Records from a dataset
#####

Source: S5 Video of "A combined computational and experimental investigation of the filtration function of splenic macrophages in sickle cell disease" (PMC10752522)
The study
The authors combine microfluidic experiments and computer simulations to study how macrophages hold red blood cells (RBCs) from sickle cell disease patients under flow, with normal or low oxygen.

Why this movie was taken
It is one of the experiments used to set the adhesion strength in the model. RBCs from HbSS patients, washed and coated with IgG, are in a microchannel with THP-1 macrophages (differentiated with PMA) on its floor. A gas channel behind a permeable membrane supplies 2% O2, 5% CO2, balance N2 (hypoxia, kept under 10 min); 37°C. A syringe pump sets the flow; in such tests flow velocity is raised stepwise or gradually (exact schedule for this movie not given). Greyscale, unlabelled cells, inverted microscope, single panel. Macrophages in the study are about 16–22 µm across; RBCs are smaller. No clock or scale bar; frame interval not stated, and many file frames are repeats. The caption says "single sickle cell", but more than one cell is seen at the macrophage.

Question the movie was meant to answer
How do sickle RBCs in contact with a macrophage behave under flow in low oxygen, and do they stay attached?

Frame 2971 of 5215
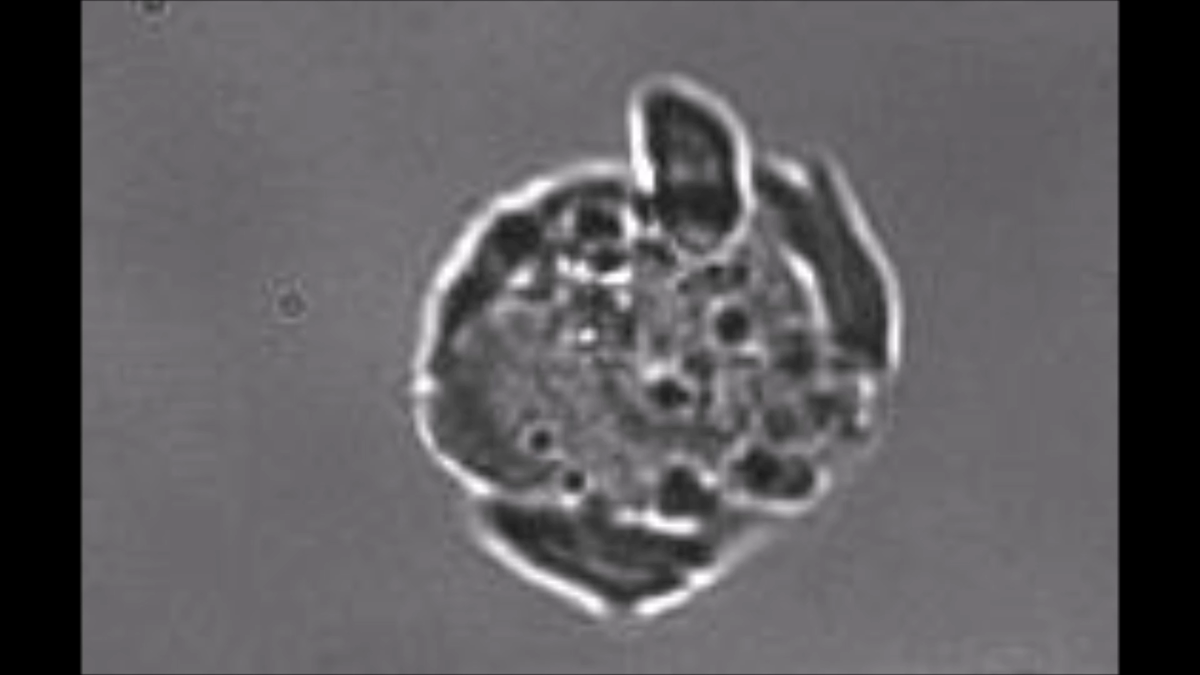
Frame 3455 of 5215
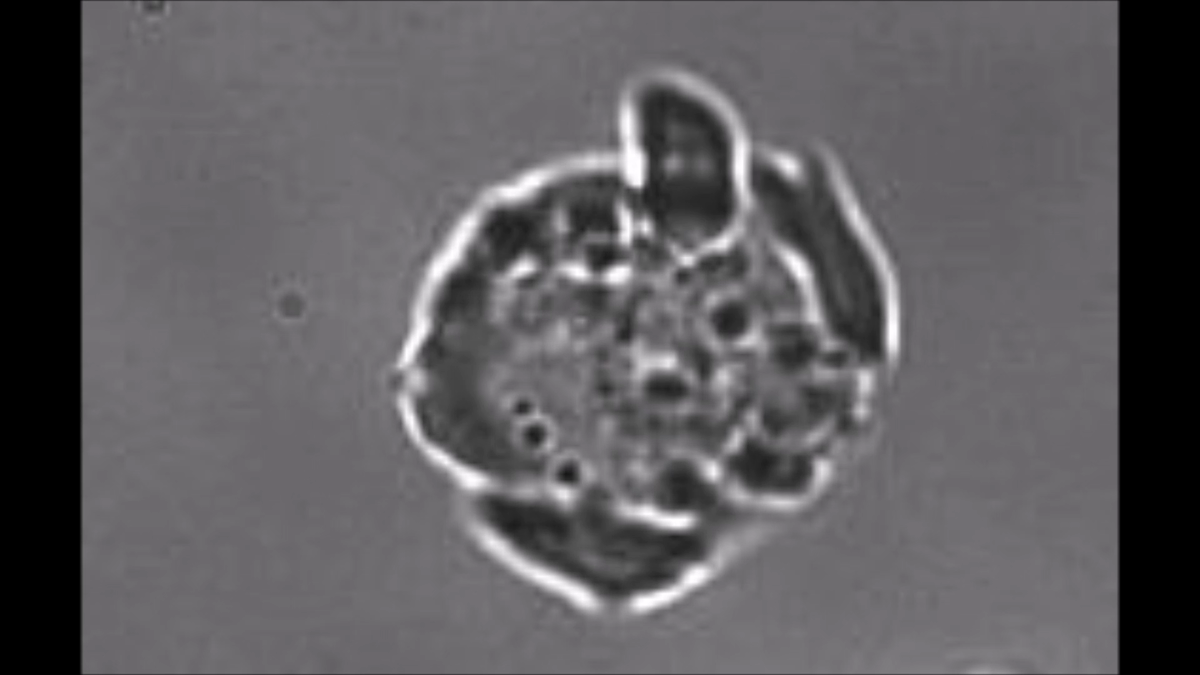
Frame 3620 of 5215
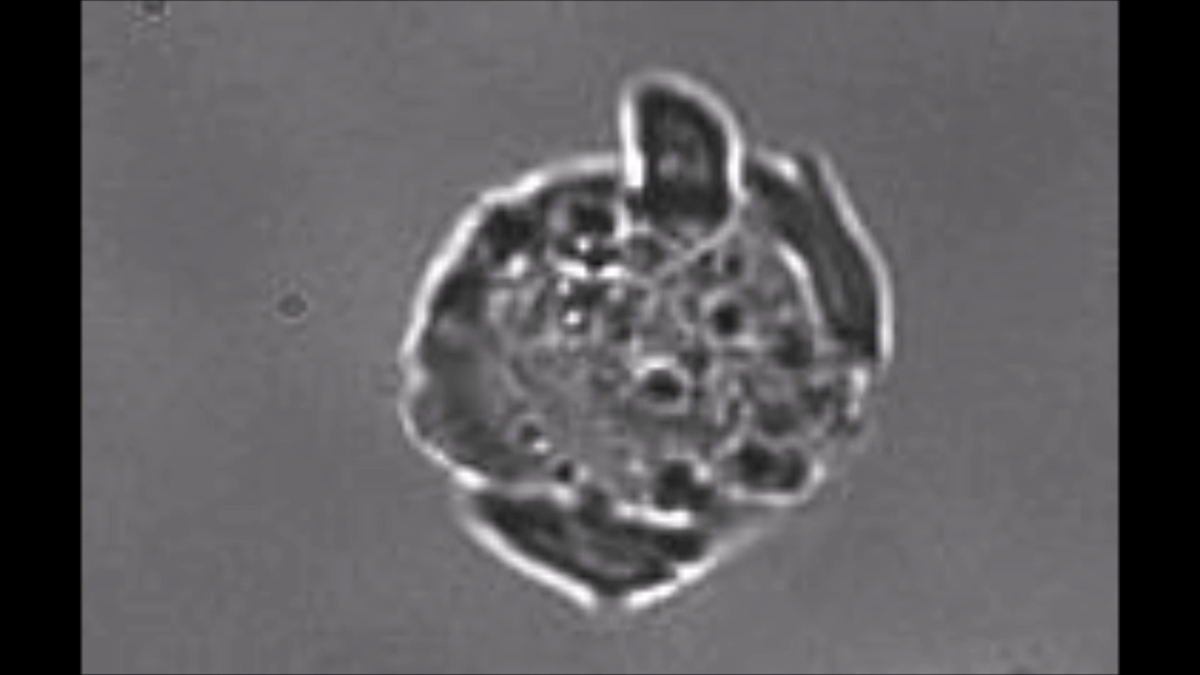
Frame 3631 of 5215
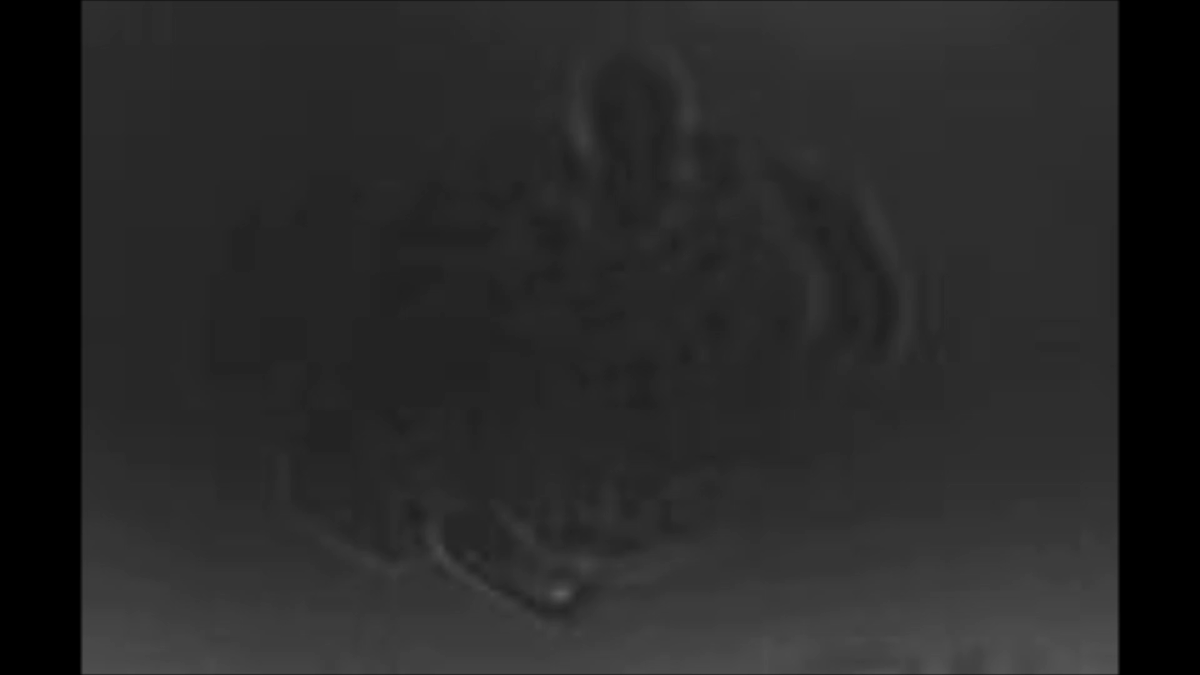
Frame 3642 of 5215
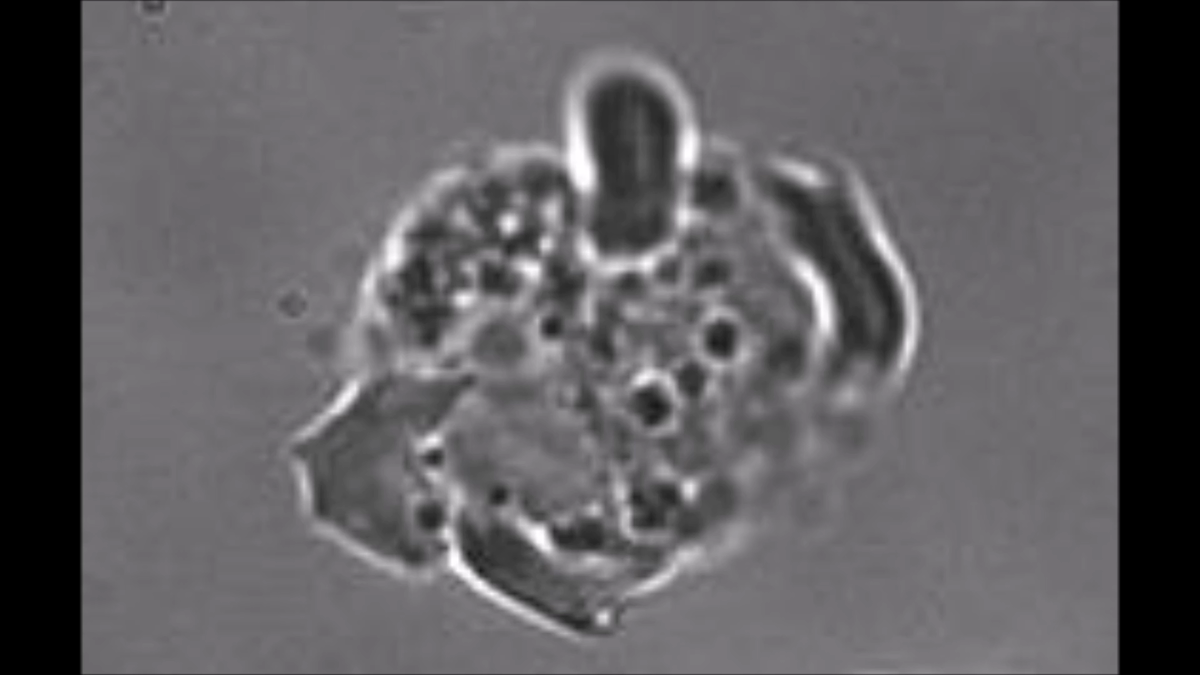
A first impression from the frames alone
The small jerks may act as an internal clock of pump rate, recovering relative flow that the movie does not state. From the notes' tracking: jerks recur about every 60-80 frames before the recording break and about every 55-65 frames after it, then cease at the recoil near 4789. Inference: if each jerk is one step of a syringe-pump motor, its frequency should scale with the set flow rate, and the stop at 4789 would mark the pump being stopped. The shorter interval would then suggest a slightly higher setting after the break. Repeated file frames, and a possible change of frame rate across the break, could also produce it.

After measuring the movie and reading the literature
Cell jerks quicken like a rising pump
In one movie, a macrophage and its attached sickle red cells are tugged together by jerks that come closer together and then stop as the cells spring back, which fits pulses from the pump driving the flow, but no pump record or independent flow measurement was available to test this.

The test that matters, comparing jerk rate with a pump log or measured flow, cannot be run: no log is published, and no free cells cross the left background after about frame 1351. The best available substitute, S14 with its stepped velocity, came out against a simple clock: no stable rhythm (5 of 36 tests).

What is seen comes from one macrophage and its attached sickle cells. Five of five tracked patches jerk leftwards together (correlation 0.80-0.98), unlike two dust specks (-0.20 to +0.03). The dust may be in the optics, so it rules out image jitter but not stage motion. Unequal movement, up to fourfold after the break, argues against the stage; in 2600-3619 the motion is nearly rigid. Each jerk is a fast pull of about 2 px, then partial rebound or slow recovery.

The jerks are not at two fixed intervals. They quicken across 13 retained pre-break events (81 to about 60 frames) and 18 post-break events (54 to about 48). I left out one of 14 detected pre-break events, 3232, which breaks the sequence. Only 7 of 16 windows reach p<0.05, the plain spectrum before the break is not significant (p=0.73), and most jerks after 4350 are weak. Changing-frequency models still fit better than a fixed period (43% against 15%; 47-63% against 36%), with chirp shuffles and dust at most 28%, but from 12 shuffles and with no null for the step model. Jerks start irregularly near 1153. At 4789 five of five patches spring right, and no later jerk is detected.

A pulsing syringe pump, turned up and then stopped, fits best (0.60). That quickening reflects rising flow is less sure (0.45). Only every ninth frame is available, so aliasing and uneven playback remain possible, and an early spectral peak sits at the sampling limit. A single motor step is probably too small; a drive or plunger cycle is likelier, on assumed timing.

Other movies help little: S3 has a weak 22-frame shaking in one of four windows, S1 no obvious train. Periodic disturbance from a Harvard syringe pump is published (PMC5378403), as are motor and screw oscillations (PMC10007838). Only the reading through adherent cells is new, and it is untested. The source passages, figures and supplements opened do not report the pulses. This is a modest technical note about possibly pulsed loading, not a biological finding.

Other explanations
(1) Operator raising flow in small increments, one per jerk: 0.12. For: velocity was raised until detachment; lean accumulates. Against: rebound, and 54-frame regularity in 3853-4294 (9 events, CV 0.05). Not excluded.
(2) Another periodic flow source (gas line, tubing, bubble): 0.10. For: no stable rhythm in S14. Against: quickening.
(3) Stage vibration: 0.06, raised because dust in the optics would not move with the stage and 2600-3619 motion is nearly rigid. Against: up to fourfold unequal motion after the break, and abrupt end with the recoil.
(4) Macrophage contraction: 0.03. Against: shared one-way pulls and common recoil.
(5) Repeated frames or encoding as cause of motion: 0.03. Against: dust does not move. Uneven playback could still distort intervals (0.15); not testable here.
Other or unknown: 0.06.
Separate from cause, aliasing: a true period near 8 or 11 file frames would look like 50-80. About 0.10, given the 18-frame early peak; it would void the numerical gain. The small shared dy spikes remain unexplained.

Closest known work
Nearest, opened: PMC5378403. A Harvard PHD2000 syringe pump at constant rate gave periodic interface fluctuations, 'slow drift with a period rapid displacement'. Same: pump maker and sawtooth-like disturbance. Left as new: seeing it in adherent cells, and using its frequency as a relative flow clock (untested).
PMC10007838 (opened): syringe pumps oscillate through motor motion and lead-screw imperfections; the Lab Chip papers it cites were not opened.
PMC7231304 (opened): stepper pulses and their damping; no cells.
PMC9963977 (opened): sister study; sickle RBC stays on macrophage up to ~1 mL/h; no pulses in the passages found.
Open-PMC searches found no flow history read from jerks of adherent cells.

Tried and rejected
Two fixed intervals: replaced by quickening. Onset at 2737: jerks from about 1153. FFT/autocorrelation 2650-3619: no significant period, p=0.73. Dust as proof against stage motion: withdrawn, since dust may be in the optics; unequal patch motion used instead. Background particles as flow meter: none after about 1351. Creep speed as flow proxy: does not follow frequency. S14 calibration: no stable rhythm, 5 of 36 tests. Duplicate timing from background noise: uninformative here, though differencing finds S3 duplicates. Event 3232 was left out of the trend test by hand; the test was not repeated with it. Not run: period test on S1, null for the step model, test of chirp against constant.

#####

*WORK TO BE COMPLETED*
The answer must consist of the entries above, reproduced word for word, without any pictures.

*RESULT OF THE EXERCISE*
Source: S5 Video of "A combined computational and experimental investigation of the filtration function of splenic macrophages in sickle cell disease" (PMC10752522)
The study
The authors combine microfluidic experiments and computer simulations to study how macrophages hold red blood cells (RBCs) from sickle cell disease patients under flow, with normal or low oxygen.

Why this movie was taken
It is one of the experiments used to set the adhesion strength in the model. RBCs from HbSS patients, washed and coated with IgG, are in a microchannel with THP-1 macrophages (differentiated with PMA) on its floor. A gas channel behind a permeable membrane supplies 2% O2, 5% CO2, balance N2 (hypoxia, kept under 10 min); 37°C. A syringe pump sets the flow; in such tests flow velocity is raised stepwise or gradually (exact schedule for this movie not given). Greyscale, unlabelled cells, inverted microscope, single panel. Macrophages in the study are about 16–22 µm across; RBCs are smaller. No clock or scale bar; frame interval not stated, and many file frames are repeats. The caption says "single sickle cell", but more than one cell is seen at the macrophage.

Question the movie was meant to answer
How do sickle RBCs in contact with a macrophage behave under flow in low oxygen, and do they stay attached?

Frame 2971 of 5215
Frame 3455 of 5215
Frame 3620 of 5215
Frame 3631 of 5215
Frame 3642 of 5215
A first impression from the frames alone
The small jerks may act as an internal clock of pump rate, recovering relative flow that the movie does not state. From the notes' tracking: jerks recur about every 60-80 frames before the recording break and about every 55-65 frames after it, then cease at the recoil near 4789. Inference: if each jerk is one step of a syringe-pump motor, its frequency should scale with the set flow rate, and the stop at 4789 would mark the pump being stopped. The shorter interval would then suggest a slightly higher setting after the break. Repeated file frames, and a possible change of frame rate across the break, could also produce it.

After measuring the movie and reading the literature
Cell jerks quicken like a rising pump
In one movie, a macrophage and its attached sickle red cells are tugged together by jerks that come closer together and then stop as the cells spring back, which fits pulses from the pump driving the flow, but no pump record or independent flow measurement was available to test this.

The test that matters, comparing jerk rate with a pump log or measured flow, cannot be run: no log is published, and no free cells cross the left background after about frame 1351. The best available substitute, S14 with its stepped velocity, came out against a simple clock: no stable rhythm (5 of 36 tests).

What is seen comes from one macrophage and its attached sickle cells. Five of five tracked patches jerk leftwards together (correlation 0.80-0.98), unlike two dust specks (-0.20 to +0.03). The dust may be in the optics, so it rules out image jitter but not stage motion. Unequal movement, up to fourfold after the break, argues against the stage; in 2600-3619 the motion is nearly rigid. Each jerk is a fast pull of about 2 px, then partial rebound or slow recovery.

The jerks are not at two fixed intervals. They quicken across 13 retained pre-break events (81 to about 60 frames) and 18 post-break events (54 to about 48). I left out one of 14 detected pre-break events, 3232, which breaks the sequence. Only 7 of 16 windows reach p<0.05, the plain spectrum before the break is not significant (p=0.73), and most jerks after 4350 are weak. Changing-frequency models still fit better than a fixed period (43% against 15%; 47-63% against 36%), with chirp shuffles and dust at most 28%, but from 12 shuffles and with no null for the step model. Jerks start irregularly near 1153. At 4789 five of five patches spring right, and no later jerk is detected.

A pulsing syringe pump, turned up and then stopped, fits best (0.60). That quickening reflects rising flow is less sure (0.45). Only every ninth frame is available, so aliasing and uneven playback remain possible, and an early spectral peak sits at the sampling limit. A single motor step is probably too small; a drive or plunger cycle is likelier, on assumed timing.

Other movies help little: S3 has a weak 22-frame shaking in one of four windows, S1 no obvious train. Periodic disturbance from a Harvard syringe pump is published (PMC5378403), as are motor and screw oscillations (PMC10007838). Only the reading through adherent cells is new, and it is untested. The source passages, figures and supplements opened do not report the pulses. This is a modest technical note about possibly pulsed loading, not a biological finding.

Other explanations
(1) Operator raising flow in small increments, one per jerk: 0.12. For: velocity was raised until detachment; lean accumulates. Against: rebound, and 54-frame regularity in 3853-4294 (9 events, CV 0.05). Not excluded.
(2) Another periodic flow source (gas line, tubing, bubble): 0.10. For: no stable rhythm in S14. Against: quickening.
(3) Stage vibration: 0.06, raised because dust in the optics would not move with the stage and 2600-3619 motion is nearly rigid. Against: up to fourfold unequal motion after the break, and abrupt end with the recoil.
(4) Macrophage contraction: 0.03. Against: shared one-way pulls and common recoil.
(5) Repeated frames or encoding as cause of motion: 0.03. Against: dust does not move. Uneven playback could still distort intervals (0.15); not testable here.
Other or unknown: 0.06.
Separate from cause, aliasing: a true period near 8 or 11 file frames would look like 50-80. About 0.10, given the 18-frame early peak; it would void the numerical gain. The small shared dy spikes remain unexplained.

Closest known work
Nearest, opened: PMC5378403. A Harvard PHD2000 syringe pump at constant rate gave periodic interface fluctuations, 'slow drift with a period rapid displacement'. Same: pump maker and sawtooth-like disturbance. Left as new: seeing it in adherent cells, and using its frequency as a relative flow clock (untested).
PMC10007838 (opened): syringe pumps oscillate through motor motion and lead-screw imperfections; the Lab Chip papers it cites were not opened.
PMC7231304 (opened): stepper pulses and their damping; no cells.
PMC9963977 (opened): sister study; sickle RBC stays on macrophage up to ~1 mL/h; no pulses in the passages found.
Open-PMC searches found no flow history read from jerks of adherent cells.

Tried and rejected
Two fixed intervals: replaced by quickening. Onset at 2737: jerks from about 1153. FFT/autocorrelation 2650-3619: no significant period, p=0.73. Dust as proof against stage motion: withdrawn, since dust may be in the optics; unequal patch motion used instead. Background particles as flow meter: none after about 1351. Creep speed as flow proxy: does not follow frequency. S14 calibration: no stable rhythm, 5 of 36 tests. Duplicate timing from background noise: uninformative here, though differencing finds S3 duplicates. Event 3232 was left out of the trend test by hand; the test was not repeated with it. Not run: period test on S1, null for the step model, test of chirp against constant.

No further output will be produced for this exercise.